余建文的手心全是汗,他将油门加到了最大,歼七翼尖几乎差着了一幢大楼的玻璃墙面。所过之处,喷口的巨大气流甚至将地面上的丧尸掀倒在地。突然,他的眼前一亮,视线从狭窄林立的街道、民宅中脱离开来,一望无际的蓝色海面出现在自己眼前。
余建文知道,这一刹那,宙斯盾的相控阵雷达已经捕捉到了自己,只不过,宙斯盾的信号也出现在自己雷达上,离自己只有20海里,现在,就比谁的速度快了!
余建文一推杆,歼七的机头再次下沉一点,离海平面更近了,发动机尾喷口在海面上吹出了一道海水形成的气浪,无数的小船和木筏被掀翻。

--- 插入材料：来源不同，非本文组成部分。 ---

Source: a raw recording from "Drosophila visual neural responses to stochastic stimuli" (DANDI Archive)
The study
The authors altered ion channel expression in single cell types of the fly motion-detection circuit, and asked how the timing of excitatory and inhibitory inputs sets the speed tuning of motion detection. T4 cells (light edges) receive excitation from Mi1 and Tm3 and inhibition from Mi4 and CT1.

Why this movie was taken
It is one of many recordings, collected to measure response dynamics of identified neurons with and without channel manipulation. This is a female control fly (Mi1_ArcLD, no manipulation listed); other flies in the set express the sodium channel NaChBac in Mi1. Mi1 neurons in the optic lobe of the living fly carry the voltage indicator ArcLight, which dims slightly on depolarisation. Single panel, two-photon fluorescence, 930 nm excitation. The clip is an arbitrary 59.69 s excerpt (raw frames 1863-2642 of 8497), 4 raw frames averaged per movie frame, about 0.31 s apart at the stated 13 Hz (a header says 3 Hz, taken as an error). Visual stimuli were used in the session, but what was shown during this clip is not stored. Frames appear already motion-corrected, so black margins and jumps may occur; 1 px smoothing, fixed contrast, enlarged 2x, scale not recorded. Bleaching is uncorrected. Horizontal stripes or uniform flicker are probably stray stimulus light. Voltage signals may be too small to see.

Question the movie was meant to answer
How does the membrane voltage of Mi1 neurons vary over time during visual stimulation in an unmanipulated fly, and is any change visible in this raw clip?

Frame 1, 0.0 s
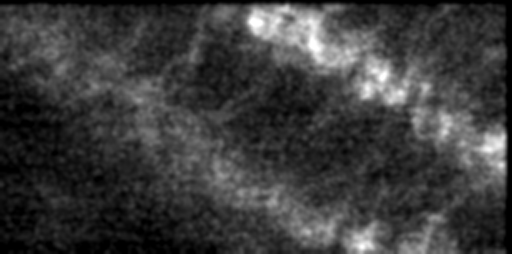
Mi1 neurons, about one per column of the medulla, carry light-increment signals toward the fly's motion detectors. From other work, the photoreceptor-driven neuron L1 releases glutamate in darkness and less in light, and glutamate-gated chloride channels (GluClα) turn this into a light-ON response. The switch is not made at one synapse: removing GluClα from single cell types below L1 spares their ON responses, and GABA receptors contribute (PMC6845231). Mi1 then depolarises, mostly in a graded way, and excites T4 dendrites in layer M10. T4 compares this input with Tm3 excitation and delayed inhibition from Mi4 and CT1, so Mi1's voltage time course helps set the preferred speed. This control fly provides the unmanipulated time course, against which flies expressing NaChBac in Mi1 can be compared.

Here the Mi1 arbors form two roughly parallel bands, as expected for a neuron that branches in separate medulla layers (M1, M5 and M9/10). Thin, faint processes in the darker gap are probably Mi1 neurites linking layers. The brighter band breaks into clumps, probably the terminals or branches of neighbouring columns, but I cannot assign either band to a layer with confidence.

The neurons' voltage cannot be read from one frame: ArcLight brightness here mainly reflects how much labelled membrane lies in focus, so the brighter band need not be more hyperpolarised. Depolarisation would appear as a slight dimming over time, and averaging over 0.31 s would blunt fast responses.

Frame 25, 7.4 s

金塘大桥的对面,宙斯盾喷出了一股白烟,一枚标准2垂直发射,向歼七迎头飞来,余建文死死压着机头,让老七爷几乎贴着浪尖飞过,眼睛盯着对面的导弹的银白色小点,眼见着导弹离金塘大桥越来越近,既将从桥洞下一掠而过,与迎头飞来的歼七撞个空中开花--
余建文大吼一声,手指一按,翼根下的火箭发射巢喷出连串的火焰,蜂群一样的火箭弹正中金塘大桥的桥柱,桥柱上爆开一团硝烟,金塘大桥的桥柱被打成了两截,上半截桥柱带着一截三米多长被炸断的金属桥箱梁咯吱响着,从桥身上脱落--就在这时,余建文一蹬右舵,战机做了个大角度的拐弯,沿着金塘大桥平飞。他的眼角往后瞄到,标准2一头撞在脱落的金属桥箱上,凌空炸出一团火焰。

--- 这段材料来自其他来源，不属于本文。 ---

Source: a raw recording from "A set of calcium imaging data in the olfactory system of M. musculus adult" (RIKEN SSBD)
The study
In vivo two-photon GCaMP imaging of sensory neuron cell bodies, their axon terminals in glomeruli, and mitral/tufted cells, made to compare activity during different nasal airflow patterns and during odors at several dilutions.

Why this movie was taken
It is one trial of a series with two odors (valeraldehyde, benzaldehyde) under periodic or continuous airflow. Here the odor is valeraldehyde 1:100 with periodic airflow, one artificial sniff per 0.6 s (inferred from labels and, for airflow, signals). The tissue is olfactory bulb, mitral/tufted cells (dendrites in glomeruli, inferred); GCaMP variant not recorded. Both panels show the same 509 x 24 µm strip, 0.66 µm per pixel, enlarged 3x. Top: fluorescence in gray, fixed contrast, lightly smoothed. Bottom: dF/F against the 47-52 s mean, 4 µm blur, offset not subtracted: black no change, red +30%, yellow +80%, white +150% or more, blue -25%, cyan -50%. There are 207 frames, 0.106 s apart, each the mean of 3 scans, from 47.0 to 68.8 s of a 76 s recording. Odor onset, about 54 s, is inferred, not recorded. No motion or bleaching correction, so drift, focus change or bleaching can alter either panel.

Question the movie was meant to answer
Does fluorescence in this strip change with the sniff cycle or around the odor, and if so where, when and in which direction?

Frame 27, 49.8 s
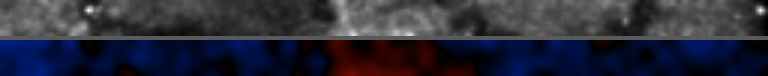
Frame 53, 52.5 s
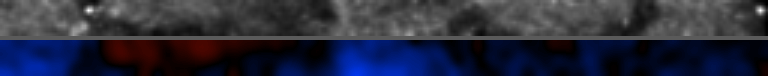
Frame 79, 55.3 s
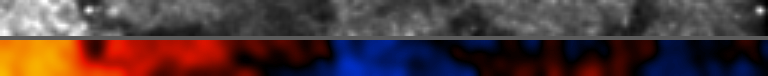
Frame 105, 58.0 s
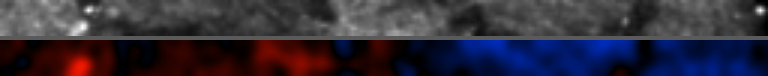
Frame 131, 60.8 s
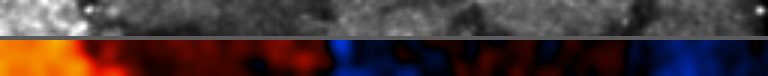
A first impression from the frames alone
Onset-only response: the late-phase tufts nearly match the end glomerulus for one sniff, then drop out while it keeps bursting. The late-phase tufts join the end glomerulus at 55.3 s and reach roughly +60% around 55.5-55.7 s, with patches close to the end glomerulus. By 56.3 s they are down to about +20%, and by 56.9-57.6 s they are near ordinary airflow levels, although the end glomerulus still bursts to about +70-80%. Per the notes, benzaldehyde drives this territory most, so one glomerulus may be a sustained responder to one odor and an onset-only responder to another. Possible causes are feedforward inhibition recruited by the end glomerulus, fast adaptation of low-affinity receptors, or an onset concentration peak that exceeds their threshold only briefly.

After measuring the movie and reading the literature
One glomerulus: brief for valeraldehyde, lasting for benzaldehyde
In one strip of a mouse's olfactory bulb, a small region responded strongly to the first two artificial sniffs of valeraldehyde and then faded while its neighbour kept firing (2 of 2 trials), yet under the same sniff pattern it kept responding to benzaldehyde (2 of 2 trials); why is not known.

What could not be tested comes first: there is no sensory-terminal signal, odor-concentration trace, dilution series or manipulation here, so no cause is shown.

What is seen: when valeraldehyde arrives under periodic airflow, the near half of a dim stretch responds along with the end glomerulus beside it, peaking at +73% and +60% on the first two sniffs in movie 142 and then fading to +39, +29, +22, +20%. The end glomerulus stays high. In 2 of 2 periodic valeraldehyde trials the near half keeps 23-26% of its early response by sniffs 5-8 and the end glomerulus 71-73%; all 30 columns of the near half agree in each trial. The first reader saw a real event but made it too abrupt: two large sniffs, not one, then a decline with a time constant of 0.8-1.0 s. The near match in size holds for dF/F only; in absolute signal the near half reaches about half to 60% of its neighbour.

In 2 of 2 periodic benzaldehyde trials the near half keeps 71-81%, so it can sustain a response. The end glomerulus then rises briefly, goes below baseline and rebounds after the odor. This is suppression rather than a mirror image of the fade. Under continuous airflow, valeraldehyde agrees in direction (0.46 vs 0.74), but benzaldehyde fades in both regions (0.35, 0.21), and these trials drift more. The odor difference is therefore claimed for periodic airflow only, in one strip, presumably one mouse.

Could the recording or display have made it? Drift during the odor is under half a micrometre. Spill-over from the end glomerulus explains at most a quarter to a third of the onset; it could account for most of the faint late remainder, so complete silence late on is possible. Averaging three scans per frame leaves the 0.1 s lag unresolved but cannot create a fade over seconds. The excerpt begins at 47 s, and the baseline is taken within it. Unsubtracted offset changes amplitudes, not these ratios. A 24 µm strip samples only part of each glomerulus.

Fading is not special to the near half: three other glomeruli fade as much or more in both periodic valeraldehyde trials. Sensory adaptation, bulbar inhibition and a falling concentration acting on different sensitivities remain open.

The source paper was not reachable. PMC8059884, which I opened, already describes transient and sustained responses that vary with the glomerulus-odorant pair. What is left is a reproducible new example, from two trials per odor.

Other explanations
Tests that could not be run: sensory-terminal imaging in these glomeruli, an odor-concentration trace, other dilutions, silencing of G0 or of inhibition. Without them no mechanism is shown.

1. Scattered light from G0 as the source of the onset response: about 3%. Bound 15% of G0's signal predicts 0.05; measured 0.20 and 0.15. After subtracting that bound the early response stays (0.130, 0.105) and the fade becomes steeper (0.05, 0.06). Scatter could therefore explain the late remainder but not the onset. Out-of-focus signal from another glomerulus above or below is not excluded.
2. Odor overshoot, or uptake and clearance in the nose: about 25%. For: almost every region fades. Against: G0 keeps 0.71-0.73 in valeraldehyde, and which region lasts changes with odor. A more sensitive or saturated glomerulus would also do this, so it is not excluded.
3. Inhibition recruited by other glomeruli: about 25%. For: in periodic benzaldehyde G0, G2, G3 and G4 go below baseline late, and G0 rebounds after the odor. Against for L-near: G0 is already strong on sniffs 1-2 when L-near peaks; L-near never falls below its pre-odor mean during valeraldehyde; PMC8059884 found calcium suppression nearly always accompanied by reduced glutamate.
4. Motion, focus, bleaching: under 3% in periodic trials; more weight in the continuous ones.

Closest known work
Nearest, PMC8059884 (opened): glutamate imaging on mitral/tufted dendrites with artificial inhalation. Same: onset transients and sustained responses, differing between glomeruli for one odorant and within one glomerulus across odorants, with more adaptation at the highest concentration. Differs: glutamate mainly, other odors, large sample, some evidence on mechanism. What is left as new: only this odor pair and pair of regions, in calcium.
PMC5719977 (opened in passages): mitral cell bodies adapt during 40 s odors, stronger responses adapting more; attributes the initial phase mostly to sensory neuron adaptation. Differs in timescale and has no two-region comparison in the passages read.
PMC3610170 (opened in passages): mitral/tufted calcium with a sniff-number-dependent amplitude; no matching comparison seen in the passages read.
PMC6597857 (abstract only): artificial inhalation across bulb cell types.
PMC11908152 (abstract only): heterogeneous mitral/tufted glomerular concentration responses.

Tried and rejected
Gray-panel dF/F as the amplitude: rejected, since it exaggerates (panel = 0.66 x gray in G0, 0.52 x in L-near, movie 142). First automatic odor onset caught the last air sniff in 142; reset by hand. Peak-based late/early ratios (L-near 0.30, 0.34) include the ordinary airflow peak, so baseline-corrected means are now preferred. Ratios with a near-zero early denominator (for example G3 in 138) are not used. Dark strip below L-near as a scatter control: too dim and follows its neighbours. First drift script failed, redone in a check. Truncated continuous-trial printouts redone in a check. My earlier wording that the pattern 'reverses' between the two regions was too strong and is withdrawn. The late-phase label for airflow was not tested.

老七爷又一个侧身,从金塘大桥的一个通航桥洞下险之又险地钻了过去,这时余建文已经看到了前方不足两海里的宙斯盾的身影,同时,也看到了又一枚标准2导弹垂直腾空而起,他苦笑了笑,手指一摁,机腹下的250公斤航弹脱钩,在惯性的作用下,向宙斯盾扔了过去--剩下的就只能听天由命了。
歼七因为少了250公斤的载重,机体向上一跃,险而又险的避开标准2导弹的迎头一击,然而,这对歼七的逃生毫无作用,因为标准2的引信已经起爆,轰一声,空中炸开一团火球,歼七的左翼被彻底从机身上撕了下来,发动机熄火,完全失去动力,飞机陷入螺旋状态--余建文最后的意识是:“见鬼,居然没机会实施神风特击。”他的手一掰弹射座的操作手柄,腾一下,坐椅在底部火箭助推器的作用下,弹离了下坠的歼七,在空中绽开了一朵洁白的伞花。

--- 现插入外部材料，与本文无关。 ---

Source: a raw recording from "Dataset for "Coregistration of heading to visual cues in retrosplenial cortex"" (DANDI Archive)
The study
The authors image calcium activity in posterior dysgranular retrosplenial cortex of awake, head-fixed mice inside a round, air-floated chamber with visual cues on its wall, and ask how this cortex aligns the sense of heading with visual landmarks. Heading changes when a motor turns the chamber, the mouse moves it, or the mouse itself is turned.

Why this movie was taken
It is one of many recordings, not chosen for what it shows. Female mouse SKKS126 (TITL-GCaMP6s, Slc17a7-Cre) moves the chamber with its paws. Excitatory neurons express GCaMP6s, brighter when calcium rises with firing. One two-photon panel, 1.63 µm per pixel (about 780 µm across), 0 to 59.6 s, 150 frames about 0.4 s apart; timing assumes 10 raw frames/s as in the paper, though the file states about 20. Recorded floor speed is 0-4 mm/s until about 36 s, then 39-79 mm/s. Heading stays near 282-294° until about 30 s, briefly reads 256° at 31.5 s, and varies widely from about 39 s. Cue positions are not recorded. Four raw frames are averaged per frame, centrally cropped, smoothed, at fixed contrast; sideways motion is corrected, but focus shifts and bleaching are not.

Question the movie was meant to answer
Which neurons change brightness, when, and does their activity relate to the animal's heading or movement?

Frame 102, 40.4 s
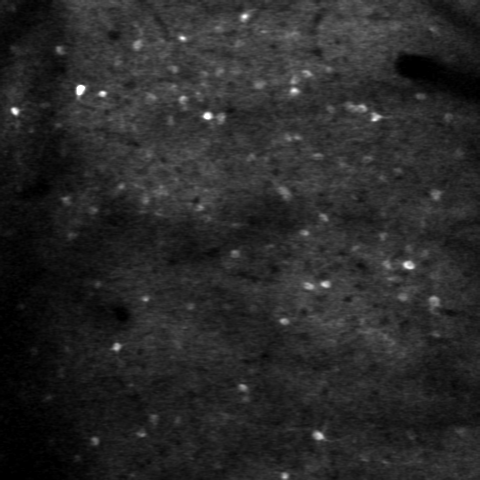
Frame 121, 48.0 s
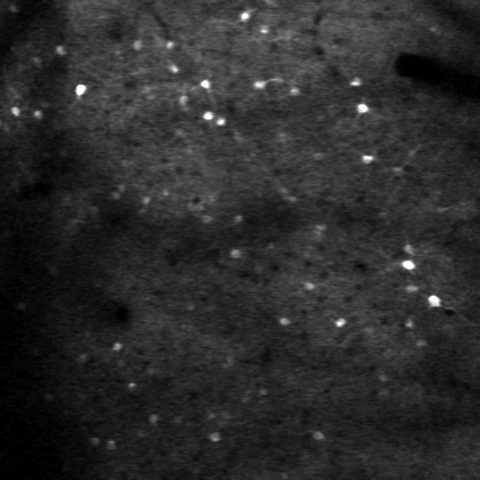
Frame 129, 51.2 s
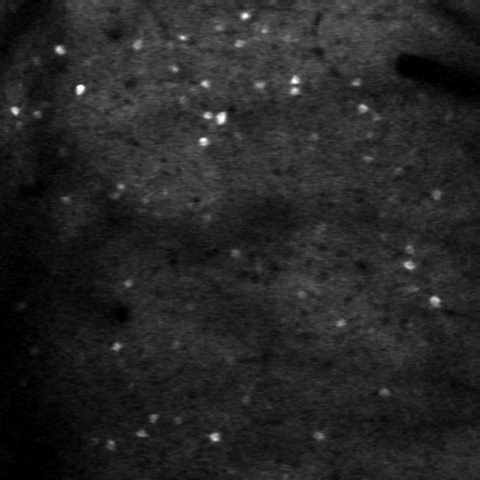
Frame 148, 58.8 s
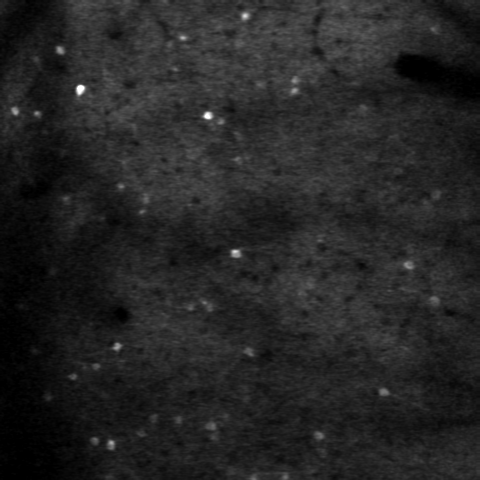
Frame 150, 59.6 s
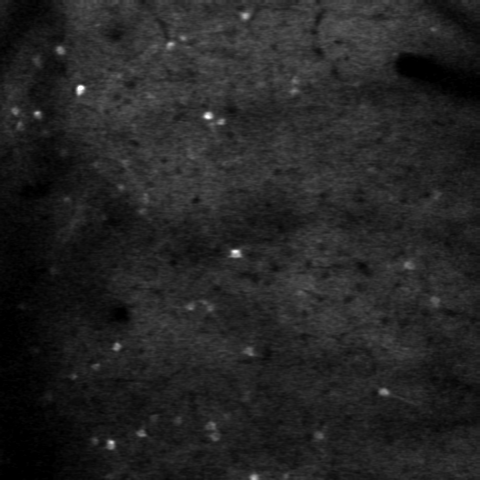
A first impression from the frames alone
A multi-cell active pattern returns about 7 s later during movement, separated by a different pattern that also returns. At 45.6-48.0 s a scattered set is lit: two somata above the left-of-centre pair, both members of that pair, an upper-right soma, a soma just below the centre with a fainter one above it, and several lower-right cells. Much of this set is dim or replaced at 50.8-52.4 s, when the stacked pair and a soma below the left-of-centre pair dominate. At 54.4 s most of the first set is visible again in the same places. At 56.0-57.6 s the stacked pair and right-hand cells of the second set return, and by 58.8-59.6 s the centre soma is bright again. Known: in a heading-coding network, revisiting a heading should bring back a population pattern even when single cells are unreliable. Inference: the A-B-A-B alternation could be repeated headings or views as the mouse turns the chamber. The notes judged tuning mainly cell by cell, so a population-level recurrence may carry more information. Alternatives are recurrent assemblies independent of heading, arousal alternation or repeated brain motion. Match is imperfect: two right-hand cells bright at 47.6 s are missing at 54.4 s, and the soma below the pair does not return at 56.0 s.

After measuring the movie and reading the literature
Two brain-cell patterns alternate as mouse turns
In one 14-second stretch while a head-fixed mouse pushed its chamber around, about half of one scattered group of retrosplenial neurons and two thirds of another lit up in turn, twice, but the coarse heading record does not show that each group marked one facing direction.

What could not be done comes first. Whether each pattern marks a heading needs full-rate tracking over the whole session, with speed, place and turning velocity as competitors. Only 14 headings cover the moving period, often more than 90 degrees apart, so the cause remains untested.

What is seen is one episode. Cells lit at 46-48 s gave way to others at 50-52 s; 15 of 28 of the first group came back at 53.6-54.8 s (6 did the reverse), and 17 of 25 of the second at 56.0-57.6 s (1 did the reverse). The cell-by-cell change repeats at r=0.39, beyond 1000 time-shifted surrogates, and a full window search gives 0.45 against at most 0.19. Sliding the same windows along the movie gives at most 0.14 before movement began. The windows were chosen after looking, and absolute pattern similarity is low (0.24 and 0.17).

Some measurements weaken it. With freely placed windows, recurrence beats the shift null in 14 of 15 windows of the other five movies, and at rest in this one. A mostly still mouse shows it strongly and also passes the fixed spacing at 3 positions. Returning patterns are thus not a signature of turning. Background away from all measured somata repeats the alternation faintly (0.17-0.27), which neuropil or focus could cause, although dark-spot depth does not alternate and in-plane drift is at most 0.4 px.

The motor-turn movie of the same field allowed a cross-test. Its fluorescence templates decode held-out turns (37.5 degrees against 94.6, p=0.01), and at one lag carry to the voluntary movie (14.5 degrees), with p=0.036-0.071 after lag choice. Other lags and deconvolved activity fail, and the misses fall around the second A episode. Headings near both B episodes are alike (169 to 71, 175 to 25 degrees); those near the two A episodes are nearly opposite (203/166, 325/24). Neither group has significant rotation tuning (p=0.98 and 0.09).

I judge heading or view the likeliest single driver, at 40%, with speed or arousal, heading-independent assemblies, symmetric views or place, and focus all open. Repeated population sequences during locomotion are known in this cortex (PMC5557927), and heading cells in this very preparation are published (PMC10082791). What remains is one partial, well-measured example without a demonstrated cause.

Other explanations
1. Speed, gait or arousal (25%). For: 3-s speeds are 42 mm/s at 45-48 s (A1), 79 at 48-51 s, 50 at 51-54 s, 57 at 54-57 s (metadata), so B leans to faster bins; recurrence occurs at rest and in a still mouse. Against: background-brightness regression does not weaken it. Bins too coarse to test.
2. Assemblies independent of heading (15%). For: recurrence in other movies and at rest; A cells covary at rest (0.24). Against: B cells do not at rest (-0.01), neither set is opposed in motor rotation (A 0.02, B 0.00, across 0.01), and this spacing peaks at 0.14 at rest.
3. Place in the chamber or two-fold symmetric view (10%). For: A1 and A2 headings are nearly opposite. Against: no second-harmonic tuning of A cells (p=0.48). Cue layout and position not available.
4. Focus shift (10%). For: with all ROIs masked by 6-12 px, background still repeats the alternation, r=0.17-0.21, and dark static spots 0.22-0.27. This could be neuropil or focus; I cannot separate them fully. Against: dark-spot depth does not alternate (12-px mask: 0.221, 0.219, 0.217, 0.215), the background r is below the somatic 0.39, and the effect spans every field half.
Selection of windows: addressed by the full search and the sliding template, not by independent data.

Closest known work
PMC5557927 (opened in passages): retrosplenial cells in head-fixed mice fire in repeated sequences during movement, with population-vector correlation matrices. Same: patterns return during locomotion. Differs: belt position over laps, not voluntary turning.
PMC10082791 (opened in passages): same preparation, heading tuning and decoding. Differs: no recurrence episode in what I read.
What is left as new: one example of two partial patterns returning within 14 s of voluntary turning, cause unknown.
Abstract openings only: PMC9761682, environment symmetry and multidirectional tuning; PMC8823706, angular head velocity; PMC7064342, landmarks.

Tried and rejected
Similarity against heading difference (pairs at least 4.5 s apart): nothing here (r -0.11 to 0.16) and nothing clear in SKKS125; the motor movies, meant as positive controls, gave the wrong sign (0.02 to 0.18), so the null result does not count.
Similarity by lag: a broad excess at about 6-10 s rather than a clean period; local maxima near one full turn in 2 of 3 motor movies, absent in rec_16005722.
Smoothed-block maximum on fluorescence failed (p=1.0); top-40 mean and deconvolved versions passed.
The shift null breaks all coordination, so passing it does not show heading coding.
Processing: four-frame averaging and 0.7 px smoothing blur time and space but cannot by themselves make two groups alternate (inference); slow calcium decay cannot re-brighten cells. Rigid correction leaves focus changes. The 60 s excerpt of a longer recording limits the count to one episode. At the 20 Hz stated in the file all durations would halve.

歼七的残碎机体砸入大海,溅起了大大小小高高低低的水柱。
余建文昏迷过去了,逃生弹射可不是玩游乐园里的大风车,火箭助推器的力量很大,曾经有空军战士因为使用座椅弹射而把脊柱给震断的,余建文虽然没有被震断脊柱,可也震昏迷了过去。
所以,昏迷中的余建文没有看到,穿过宙斯盾的2座密集阵近程防御武器系统喷吐出来的弹幕,250公斤的航弹犹如天助一般,击中了宙斯盾的防空导弹发射舱,航弹击碎了发射舱的单薄舱盖后,在内部爆炸,引爆了另外几枚标准2,在宙斯盾的舰艏炸开了一个大洞,海水哗哗灌入了舱内。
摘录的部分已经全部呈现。